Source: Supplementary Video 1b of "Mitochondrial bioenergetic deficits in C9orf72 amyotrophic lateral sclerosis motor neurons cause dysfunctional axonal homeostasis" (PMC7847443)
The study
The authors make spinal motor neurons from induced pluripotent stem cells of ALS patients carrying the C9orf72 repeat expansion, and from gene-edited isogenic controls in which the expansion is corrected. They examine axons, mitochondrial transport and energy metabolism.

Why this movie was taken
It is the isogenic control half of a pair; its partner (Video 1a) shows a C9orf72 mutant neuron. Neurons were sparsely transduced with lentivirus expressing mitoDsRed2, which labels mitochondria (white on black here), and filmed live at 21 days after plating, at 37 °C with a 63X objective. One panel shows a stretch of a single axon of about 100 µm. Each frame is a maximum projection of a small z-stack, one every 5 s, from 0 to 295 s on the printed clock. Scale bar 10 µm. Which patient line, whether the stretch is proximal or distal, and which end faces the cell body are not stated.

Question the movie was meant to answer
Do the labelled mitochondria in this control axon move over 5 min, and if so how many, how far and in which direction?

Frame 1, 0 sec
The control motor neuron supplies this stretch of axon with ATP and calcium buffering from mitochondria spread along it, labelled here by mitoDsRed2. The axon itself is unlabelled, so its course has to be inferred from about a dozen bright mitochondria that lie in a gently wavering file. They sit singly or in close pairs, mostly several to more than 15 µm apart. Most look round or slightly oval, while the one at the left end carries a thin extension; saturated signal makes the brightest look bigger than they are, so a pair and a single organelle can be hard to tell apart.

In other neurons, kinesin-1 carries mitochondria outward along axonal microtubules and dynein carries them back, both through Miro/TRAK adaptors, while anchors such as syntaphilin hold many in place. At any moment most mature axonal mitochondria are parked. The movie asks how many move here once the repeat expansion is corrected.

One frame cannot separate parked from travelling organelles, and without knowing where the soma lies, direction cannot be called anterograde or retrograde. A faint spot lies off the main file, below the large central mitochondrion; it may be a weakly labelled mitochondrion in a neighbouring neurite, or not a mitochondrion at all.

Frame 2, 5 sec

==

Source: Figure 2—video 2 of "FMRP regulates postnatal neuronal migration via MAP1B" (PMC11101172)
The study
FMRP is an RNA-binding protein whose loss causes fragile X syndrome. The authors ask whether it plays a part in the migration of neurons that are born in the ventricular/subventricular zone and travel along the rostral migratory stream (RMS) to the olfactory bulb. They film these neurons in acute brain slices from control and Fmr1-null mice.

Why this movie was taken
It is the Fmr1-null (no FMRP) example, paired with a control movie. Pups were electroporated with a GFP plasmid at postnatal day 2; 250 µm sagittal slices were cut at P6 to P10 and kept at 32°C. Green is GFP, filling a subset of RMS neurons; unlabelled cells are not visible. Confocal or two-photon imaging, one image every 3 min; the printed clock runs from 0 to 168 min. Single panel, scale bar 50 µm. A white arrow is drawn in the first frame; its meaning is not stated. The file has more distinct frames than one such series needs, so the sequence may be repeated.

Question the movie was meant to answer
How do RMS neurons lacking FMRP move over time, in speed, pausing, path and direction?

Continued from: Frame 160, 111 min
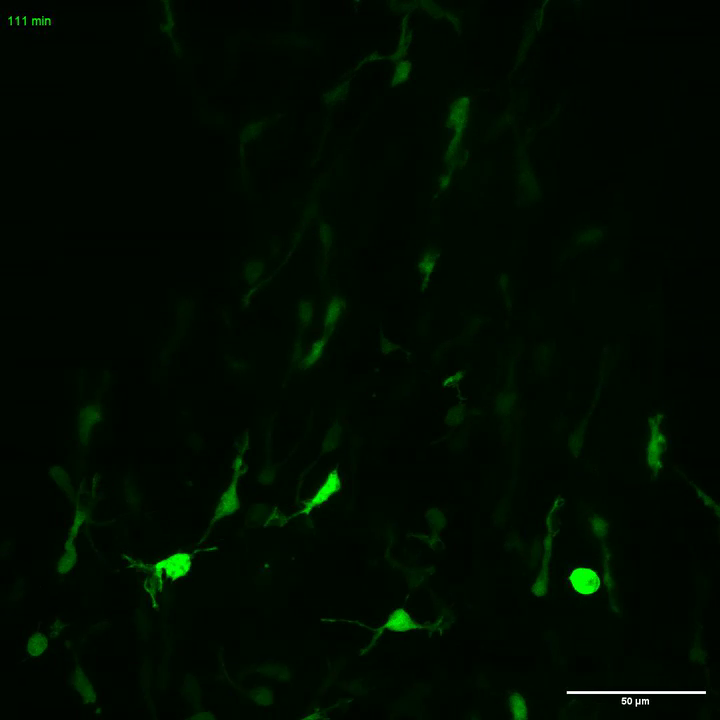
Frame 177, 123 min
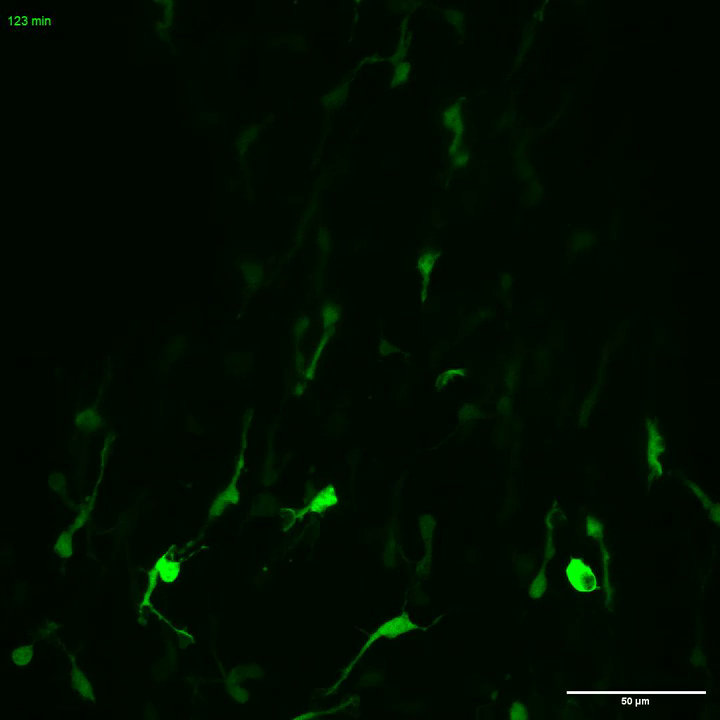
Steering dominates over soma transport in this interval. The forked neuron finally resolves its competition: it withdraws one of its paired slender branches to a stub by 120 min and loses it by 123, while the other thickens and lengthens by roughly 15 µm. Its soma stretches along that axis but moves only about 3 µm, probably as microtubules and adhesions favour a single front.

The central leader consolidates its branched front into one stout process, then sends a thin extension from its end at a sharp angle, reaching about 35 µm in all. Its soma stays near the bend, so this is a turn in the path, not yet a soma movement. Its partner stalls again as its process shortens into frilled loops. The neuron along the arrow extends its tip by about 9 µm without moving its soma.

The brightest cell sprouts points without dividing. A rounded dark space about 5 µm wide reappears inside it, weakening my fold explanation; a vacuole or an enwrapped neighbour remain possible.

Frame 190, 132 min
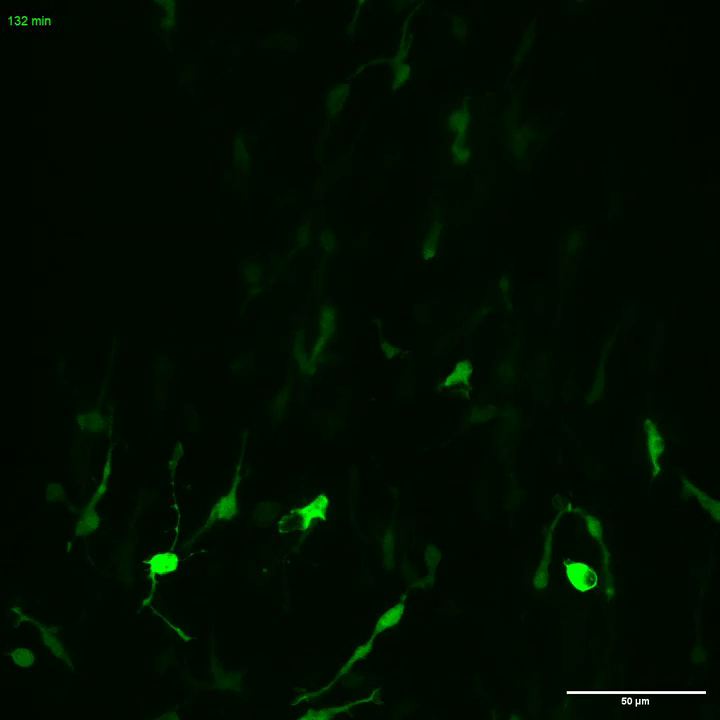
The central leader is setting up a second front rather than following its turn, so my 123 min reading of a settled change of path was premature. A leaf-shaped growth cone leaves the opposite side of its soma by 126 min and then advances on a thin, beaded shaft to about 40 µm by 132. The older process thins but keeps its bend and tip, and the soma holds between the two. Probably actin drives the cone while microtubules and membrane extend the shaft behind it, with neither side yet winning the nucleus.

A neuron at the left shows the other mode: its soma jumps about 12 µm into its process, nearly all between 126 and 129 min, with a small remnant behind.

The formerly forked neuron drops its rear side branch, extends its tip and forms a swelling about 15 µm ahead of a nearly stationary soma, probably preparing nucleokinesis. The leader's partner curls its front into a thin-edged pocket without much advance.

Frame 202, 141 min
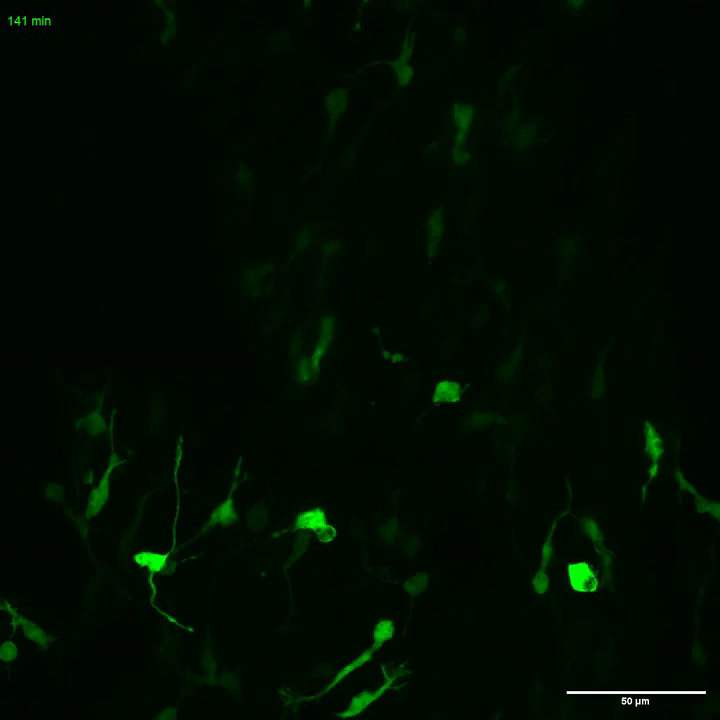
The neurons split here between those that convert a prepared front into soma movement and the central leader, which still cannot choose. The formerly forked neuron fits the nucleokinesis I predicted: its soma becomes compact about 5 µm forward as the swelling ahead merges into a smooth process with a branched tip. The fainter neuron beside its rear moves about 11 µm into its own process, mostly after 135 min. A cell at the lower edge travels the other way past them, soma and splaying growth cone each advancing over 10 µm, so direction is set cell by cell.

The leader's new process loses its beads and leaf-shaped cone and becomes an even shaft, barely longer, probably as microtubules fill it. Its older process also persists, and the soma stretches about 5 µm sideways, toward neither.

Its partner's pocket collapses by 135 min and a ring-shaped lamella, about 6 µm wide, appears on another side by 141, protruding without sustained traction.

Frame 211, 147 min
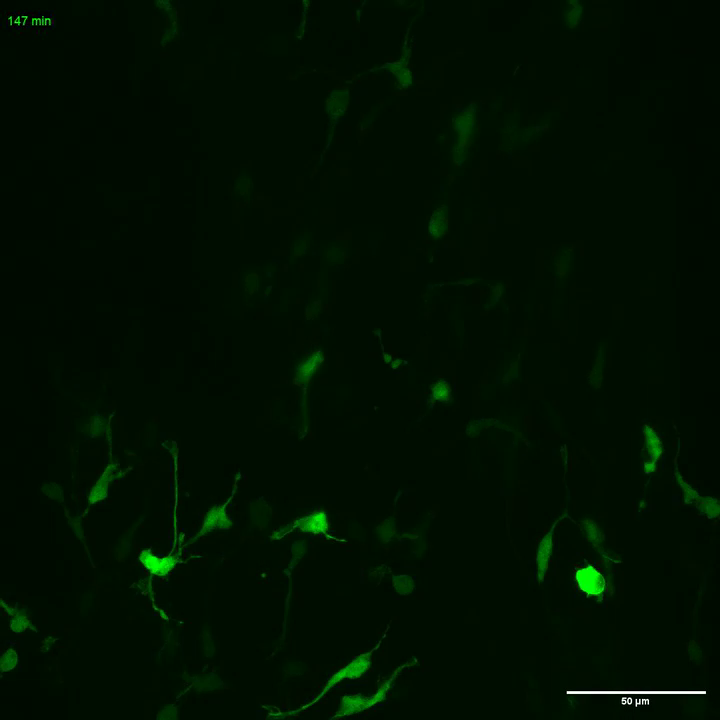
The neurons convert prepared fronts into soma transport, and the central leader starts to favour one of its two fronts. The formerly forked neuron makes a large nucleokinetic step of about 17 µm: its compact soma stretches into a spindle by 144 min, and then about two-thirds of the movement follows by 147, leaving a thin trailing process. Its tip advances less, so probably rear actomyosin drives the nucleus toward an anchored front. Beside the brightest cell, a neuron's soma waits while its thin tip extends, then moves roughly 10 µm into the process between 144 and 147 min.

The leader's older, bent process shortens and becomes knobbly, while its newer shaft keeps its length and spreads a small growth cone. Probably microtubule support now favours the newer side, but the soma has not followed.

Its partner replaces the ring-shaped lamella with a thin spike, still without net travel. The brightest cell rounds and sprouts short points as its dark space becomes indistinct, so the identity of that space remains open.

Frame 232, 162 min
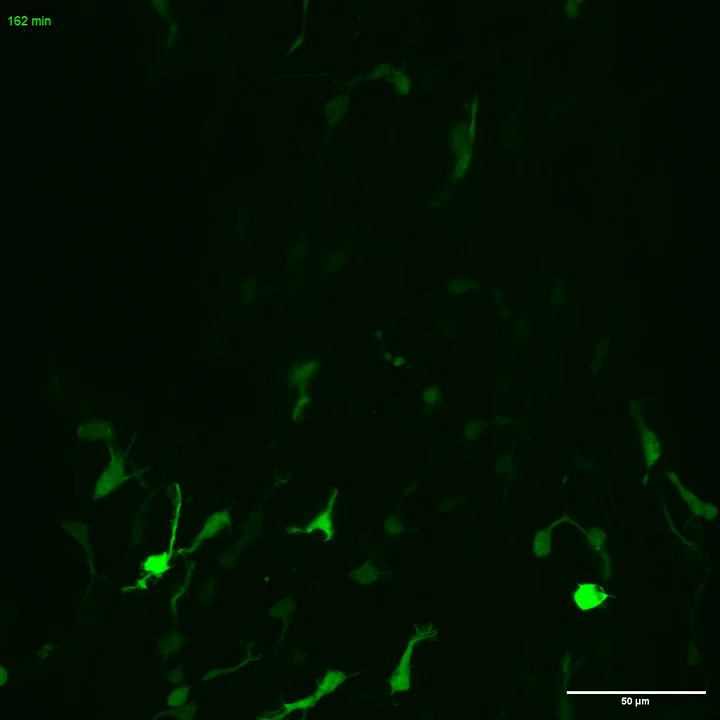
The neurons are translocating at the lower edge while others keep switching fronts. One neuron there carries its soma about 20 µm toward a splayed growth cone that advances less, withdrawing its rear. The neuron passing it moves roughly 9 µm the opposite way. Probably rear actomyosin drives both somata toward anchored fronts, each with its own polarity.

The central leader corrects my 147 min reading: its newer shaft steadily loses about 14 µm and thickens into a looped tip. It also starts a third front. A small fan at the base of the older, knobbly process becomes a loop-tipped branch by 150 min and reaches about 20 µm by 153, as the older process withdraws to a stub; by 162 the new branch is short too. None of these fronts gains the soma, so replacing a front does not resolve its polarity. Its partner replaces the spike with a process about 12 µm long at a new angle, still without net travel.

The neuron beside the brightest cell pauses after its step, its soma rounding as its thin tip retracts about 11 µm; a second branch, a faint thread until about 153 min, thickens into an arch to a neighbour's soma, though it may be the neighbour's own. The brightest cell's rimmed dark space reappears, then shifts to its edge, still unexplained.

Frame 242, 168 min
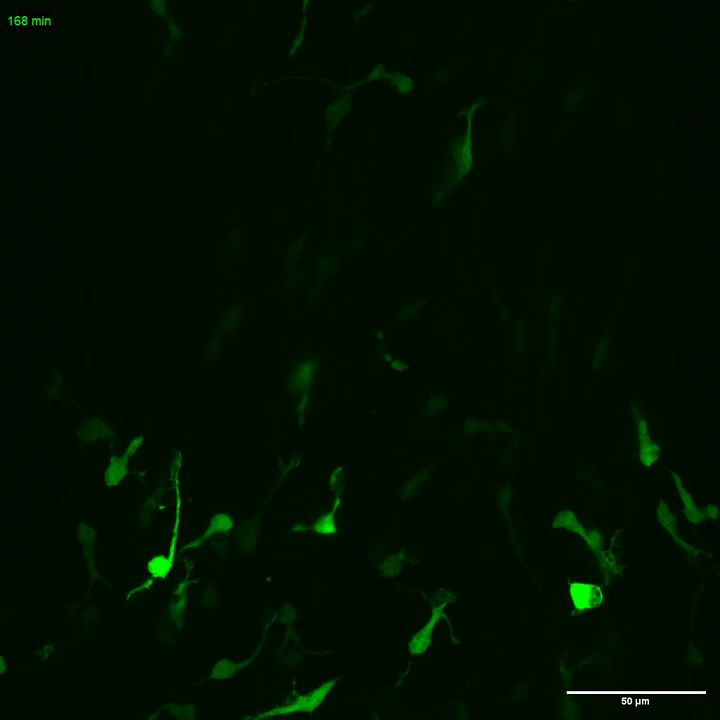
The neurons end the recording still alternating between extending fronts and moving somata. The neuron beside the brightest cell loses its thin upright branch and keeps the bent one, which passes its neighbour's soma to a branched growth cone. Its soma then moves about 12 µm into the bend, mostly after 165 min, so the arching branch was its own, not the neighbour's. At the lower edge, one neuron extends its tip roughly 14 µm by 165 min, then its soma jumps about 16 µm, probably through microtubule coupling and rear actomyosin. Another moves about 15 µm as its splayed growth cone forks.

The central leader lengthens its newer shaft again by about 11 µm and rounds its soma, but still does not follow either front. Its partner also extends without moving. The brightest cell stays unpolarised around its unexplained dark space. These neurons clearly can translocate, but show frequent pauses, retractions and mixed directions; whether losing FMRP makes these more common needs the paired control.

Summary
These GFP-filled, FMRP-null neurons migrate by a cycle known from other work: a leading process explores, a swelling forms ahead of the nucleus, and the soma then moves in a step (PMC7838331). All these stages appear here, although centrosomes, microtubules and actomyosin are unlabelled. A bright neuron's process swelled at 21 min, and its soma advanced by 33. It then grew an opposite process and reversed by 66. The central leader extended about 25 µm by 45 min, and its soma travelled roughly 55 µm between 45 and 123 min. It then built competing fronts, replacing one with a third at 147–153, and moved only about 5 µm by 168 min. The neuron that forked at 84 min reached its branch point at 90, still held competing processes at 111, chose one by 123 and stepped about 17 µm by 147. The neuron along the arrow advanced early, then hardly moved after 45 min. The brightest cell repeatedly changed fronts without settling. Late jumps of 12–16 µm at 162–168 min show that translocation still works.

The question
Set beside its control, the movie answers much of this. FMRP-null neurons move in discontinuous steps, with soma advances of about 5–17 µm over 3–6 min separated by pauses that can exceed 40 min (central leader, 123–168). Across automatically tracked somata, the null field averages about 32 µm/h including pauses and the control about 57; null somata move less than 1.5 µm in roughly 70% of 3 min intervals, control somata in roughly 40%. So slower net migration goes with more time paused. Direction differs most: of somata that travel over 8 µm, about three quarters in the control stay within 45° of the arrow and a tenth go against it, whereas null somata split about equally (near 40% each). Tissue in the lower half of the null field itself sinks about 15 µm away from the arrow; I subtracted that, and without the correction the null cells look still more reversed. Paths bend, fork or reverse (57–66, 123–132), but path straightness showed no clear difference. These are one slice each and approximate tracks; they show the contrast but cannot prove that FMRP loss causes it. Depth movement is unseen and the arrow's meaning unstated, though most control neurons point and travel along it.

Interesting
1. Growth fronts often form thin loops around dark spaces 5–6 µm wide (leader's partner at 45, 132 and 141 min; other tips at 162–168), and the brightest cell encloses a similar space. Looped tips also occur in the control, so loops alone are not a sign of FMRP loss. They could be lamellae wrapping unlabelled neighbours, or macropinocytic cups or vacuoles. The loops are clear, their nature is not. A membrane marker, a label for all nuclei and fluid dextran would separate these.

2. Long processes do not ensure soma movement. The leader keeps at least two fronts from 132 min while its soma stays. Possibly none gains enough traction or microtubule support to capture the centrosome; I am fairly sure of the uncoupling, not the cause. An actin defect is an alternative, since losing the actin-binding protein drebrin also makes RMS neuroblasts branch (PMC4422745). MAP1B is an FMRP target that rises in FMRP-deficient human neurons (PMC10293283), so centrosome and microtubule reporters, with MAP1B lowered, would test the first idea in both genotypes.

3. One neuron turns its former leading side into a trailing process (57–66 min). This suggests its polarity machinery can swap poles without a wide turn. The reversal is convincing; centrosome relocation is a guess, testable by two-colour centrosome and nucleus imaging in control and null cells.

What to work on. Please give an exact copy of the entries above, from the line with "FMRP is an RNA-binding" down to the line with "Continued from: Frame 160, 111 min", inclusive, and nothing else.

Expected output.
FMRP is an RNA-binding protein whose loss causes fragile X syndrome. The authors ask whether it plays a part in the migration of neurons that are born in the ventricular/subventricular zone and travel along the rostral migratory stream (RMS) to the olfactory bulb. They film these neurons in acute brain slices from control and Fmr1-null mice.

Why this movie was taken
It is the Fmr1-null (no FMRP) example, paired with a control movie. Pups were electroporated with a GFP plasmid at postnatal day 2; 250 µm sagittal slices were cut at P6 to P10 and kept at 32°C. Green is GFP, filling a subset of RMS neurons; unlabelled cells are not visible. Confocal or two-photon imaging, one image every 3 min; the printed clock runs from 0 to 168 min. Single panel, scale bar 50 µm. A white arrow is drawn in the first frame; its meaning is not stated. The file has more distinct frames than one such series needs, so the sequence may be repeated.

Question the movie was meant to answer
How do RMS neurons lacking FMRP move over time, in speed, pausing, path and direction?

Continued from: Frame 160, 111 min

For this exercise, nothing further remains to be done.